To do — Restate word for word the entries below, starting with the line with "Frame 88 of 339" and continuing through the line with "Frame 190 of 339". Include both of those lines and no others.

--

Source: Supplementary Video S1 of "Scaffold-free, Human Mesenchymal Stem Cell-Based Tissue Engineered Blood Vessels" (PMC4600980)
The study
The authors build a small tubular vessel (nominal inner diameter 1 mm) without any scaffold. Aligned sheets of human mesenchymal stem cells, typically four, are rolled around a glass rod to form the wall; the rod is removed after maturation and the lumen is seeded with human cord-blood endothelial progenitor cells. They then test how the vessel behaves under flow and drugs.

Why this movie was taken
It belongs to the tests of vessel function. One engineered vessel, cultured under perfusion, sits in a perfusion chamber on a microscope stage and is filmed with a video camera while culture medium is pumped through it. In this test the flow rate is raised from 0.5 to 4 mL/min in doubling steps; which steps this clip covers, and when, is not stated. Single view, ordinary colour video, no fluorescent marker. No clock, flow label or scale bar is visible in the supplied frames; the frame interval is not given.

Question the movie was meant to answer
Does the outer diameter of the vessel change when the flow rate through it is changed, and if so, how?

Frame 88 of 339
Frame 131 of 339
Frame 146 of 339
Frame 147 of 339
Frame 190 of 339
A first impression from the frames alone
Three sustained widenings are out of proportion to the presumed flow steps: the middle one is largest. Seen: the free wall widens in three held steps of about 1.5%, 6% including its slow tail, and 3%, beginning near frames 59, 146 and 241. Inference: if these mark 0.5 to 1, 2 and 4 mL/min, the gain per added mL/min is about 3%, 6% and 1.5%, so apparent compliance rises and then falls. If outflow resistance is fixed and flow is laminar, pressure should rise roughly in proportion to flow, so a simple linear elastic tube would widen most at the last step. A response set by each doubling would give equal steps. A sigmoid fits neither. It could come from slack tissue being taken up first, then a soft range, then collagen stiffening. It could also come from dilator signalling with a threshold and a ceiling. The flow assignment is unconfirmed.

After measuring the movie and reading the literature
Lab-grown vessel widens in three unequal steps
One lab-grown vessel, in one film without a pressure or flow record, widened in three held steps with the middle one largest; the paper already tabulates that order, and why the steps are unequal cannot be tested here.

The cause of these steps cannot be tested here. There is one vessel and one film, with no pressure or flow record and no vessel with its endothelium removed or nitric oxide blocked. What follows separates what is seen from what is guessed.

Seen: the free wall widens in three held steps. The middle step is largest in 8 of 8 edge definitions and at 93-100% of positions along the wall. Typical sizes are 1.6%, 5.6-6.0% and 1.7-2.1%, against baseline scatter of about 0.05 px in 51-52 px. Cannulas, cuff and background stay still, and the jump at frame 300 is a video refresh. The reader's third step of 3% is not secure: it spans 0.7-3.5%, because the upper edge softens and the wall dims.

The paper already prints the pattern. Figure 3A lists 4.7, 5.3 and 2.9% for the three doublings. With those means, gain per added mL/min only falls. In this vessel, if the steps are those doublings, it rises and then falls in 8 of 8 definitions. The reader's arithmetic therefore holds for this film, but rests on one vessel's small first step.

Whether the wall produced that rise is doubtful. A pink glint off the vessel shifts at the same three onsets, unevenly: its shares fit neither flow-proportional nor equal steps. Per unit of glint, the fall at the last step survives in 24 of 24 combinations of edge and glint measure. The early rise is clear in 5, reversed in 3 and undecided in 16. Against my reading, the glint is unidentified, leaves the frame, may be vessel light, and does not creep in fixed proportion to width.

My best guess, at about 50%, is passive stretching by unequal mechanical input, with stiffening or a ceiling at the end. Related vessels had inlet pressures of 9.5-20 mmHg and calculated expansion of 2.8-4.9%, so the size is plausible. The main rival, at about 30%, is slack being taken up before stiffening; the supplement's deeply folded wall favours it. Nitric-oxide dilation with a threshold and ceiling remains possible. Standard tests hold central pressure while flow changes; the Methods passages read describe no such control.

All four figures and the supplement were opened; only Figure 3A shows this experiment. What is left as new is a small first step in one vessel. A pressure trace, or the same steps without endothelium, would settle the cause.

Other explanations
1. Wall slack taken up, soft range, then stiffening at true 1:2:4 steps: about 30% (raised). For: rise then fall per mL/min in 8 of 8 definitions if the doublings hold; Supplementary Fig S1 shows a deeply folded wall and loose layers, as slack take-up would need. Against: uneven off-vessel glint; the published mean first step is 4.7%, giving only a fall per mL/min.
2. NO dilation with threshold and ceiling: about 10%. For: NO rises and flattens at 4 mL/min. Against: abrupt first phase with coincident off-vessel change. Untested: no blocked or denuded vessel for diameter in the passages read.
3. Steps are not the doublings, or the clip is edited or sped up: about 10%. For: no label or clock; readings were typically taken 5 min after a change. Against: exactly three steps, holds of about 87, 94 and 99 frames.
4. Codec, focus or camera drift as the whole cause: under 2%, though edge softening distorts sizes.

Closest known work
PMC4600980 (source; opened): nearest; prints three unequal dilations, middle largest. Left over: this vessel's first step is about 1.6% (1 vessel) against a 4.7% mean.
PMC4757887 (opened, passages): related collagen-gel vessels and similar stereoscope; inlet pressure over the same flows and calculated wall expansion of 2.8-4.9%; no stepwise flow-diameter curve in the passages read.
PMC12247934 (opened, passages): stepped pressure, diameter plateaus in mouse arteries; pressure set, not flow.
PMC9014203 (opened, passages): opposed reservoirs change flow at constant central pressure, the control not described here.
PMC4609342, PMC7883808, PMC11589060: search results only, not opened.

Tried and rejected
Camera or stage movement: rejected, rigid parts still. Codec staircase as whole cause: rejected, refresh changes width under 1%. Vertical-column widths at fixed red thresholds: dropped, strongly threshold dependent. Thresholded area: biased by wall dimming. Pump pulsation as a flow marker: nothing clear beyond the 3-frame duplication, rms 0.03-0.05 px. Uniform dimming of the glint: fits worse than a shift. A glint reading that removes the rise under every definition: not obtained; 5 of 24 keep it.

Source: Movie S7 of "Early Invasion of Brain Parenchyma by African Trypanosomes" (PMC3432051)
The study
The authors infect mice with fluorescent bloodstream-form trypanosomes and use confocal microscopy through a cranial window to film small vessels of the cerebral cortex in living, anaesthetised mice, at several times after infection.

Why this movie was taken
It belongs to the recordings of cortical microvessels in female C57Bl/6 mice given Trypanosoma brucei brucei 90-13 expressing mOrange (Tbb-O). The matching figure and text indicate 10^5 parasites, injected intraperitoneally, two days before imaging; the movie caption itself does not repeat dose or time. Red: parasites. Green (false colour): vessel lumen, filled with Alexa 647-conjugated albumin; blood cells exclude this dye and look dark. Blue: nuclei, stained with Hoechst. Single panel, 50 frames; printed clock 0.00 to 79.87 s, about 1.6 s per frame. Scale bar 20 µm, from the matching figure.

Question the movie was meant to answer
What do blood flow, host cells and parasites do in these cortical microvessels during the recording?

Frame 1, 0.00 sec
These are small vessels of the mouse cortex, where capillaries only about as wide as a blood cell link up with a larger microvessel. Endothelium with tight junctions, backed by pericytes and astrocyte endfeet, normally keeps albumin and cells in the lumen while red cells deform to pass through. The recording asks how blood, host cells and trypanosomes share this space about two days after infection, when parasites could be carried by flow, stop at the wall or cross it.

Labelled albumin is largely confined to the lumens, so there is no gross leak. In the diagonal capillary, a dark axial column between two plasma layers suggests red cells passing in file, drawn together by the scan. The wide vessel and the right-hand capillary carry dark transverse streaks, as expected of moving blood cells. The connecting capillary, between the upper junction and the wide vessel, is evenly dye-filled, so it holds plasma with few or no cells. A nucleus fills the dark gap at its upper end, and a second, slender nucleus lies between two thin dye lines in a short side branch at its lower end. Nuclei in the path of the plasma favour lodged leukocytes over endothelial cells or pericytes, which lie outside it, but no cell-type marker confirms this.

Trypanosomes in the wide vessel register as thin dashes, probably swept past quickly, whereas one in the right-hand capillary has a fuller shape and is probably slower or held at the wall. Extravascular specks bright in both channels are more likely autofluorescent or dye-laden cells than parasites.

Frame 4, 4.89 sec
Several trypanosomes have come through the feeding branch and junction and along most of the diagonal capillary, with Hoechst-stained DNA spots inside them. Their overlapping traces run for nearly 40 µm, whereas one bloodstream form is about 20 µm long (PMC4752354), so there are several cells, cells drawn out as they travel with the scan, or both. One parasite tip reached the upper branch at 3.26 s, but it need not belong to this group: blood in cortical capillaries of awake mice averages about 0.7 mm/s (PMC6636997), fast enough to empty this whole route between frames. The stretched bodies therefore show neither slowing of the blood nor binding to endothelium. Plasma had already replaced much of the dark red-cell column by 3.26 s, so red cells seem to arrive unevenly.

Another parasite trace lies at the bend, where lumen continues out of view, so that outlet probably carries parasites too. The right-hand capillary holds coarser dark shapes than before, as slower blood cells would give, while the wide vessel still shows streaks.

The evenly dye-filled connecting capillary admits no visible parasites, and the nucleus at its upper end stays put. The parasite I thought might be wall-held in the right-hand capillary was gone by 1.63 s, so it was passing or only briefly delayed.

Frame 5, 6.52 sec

--

Response area —
Frame 88 of 339
Frame 131 of 339
Frame 146 of 339
Frame 147 of 339
Frame 190 of 339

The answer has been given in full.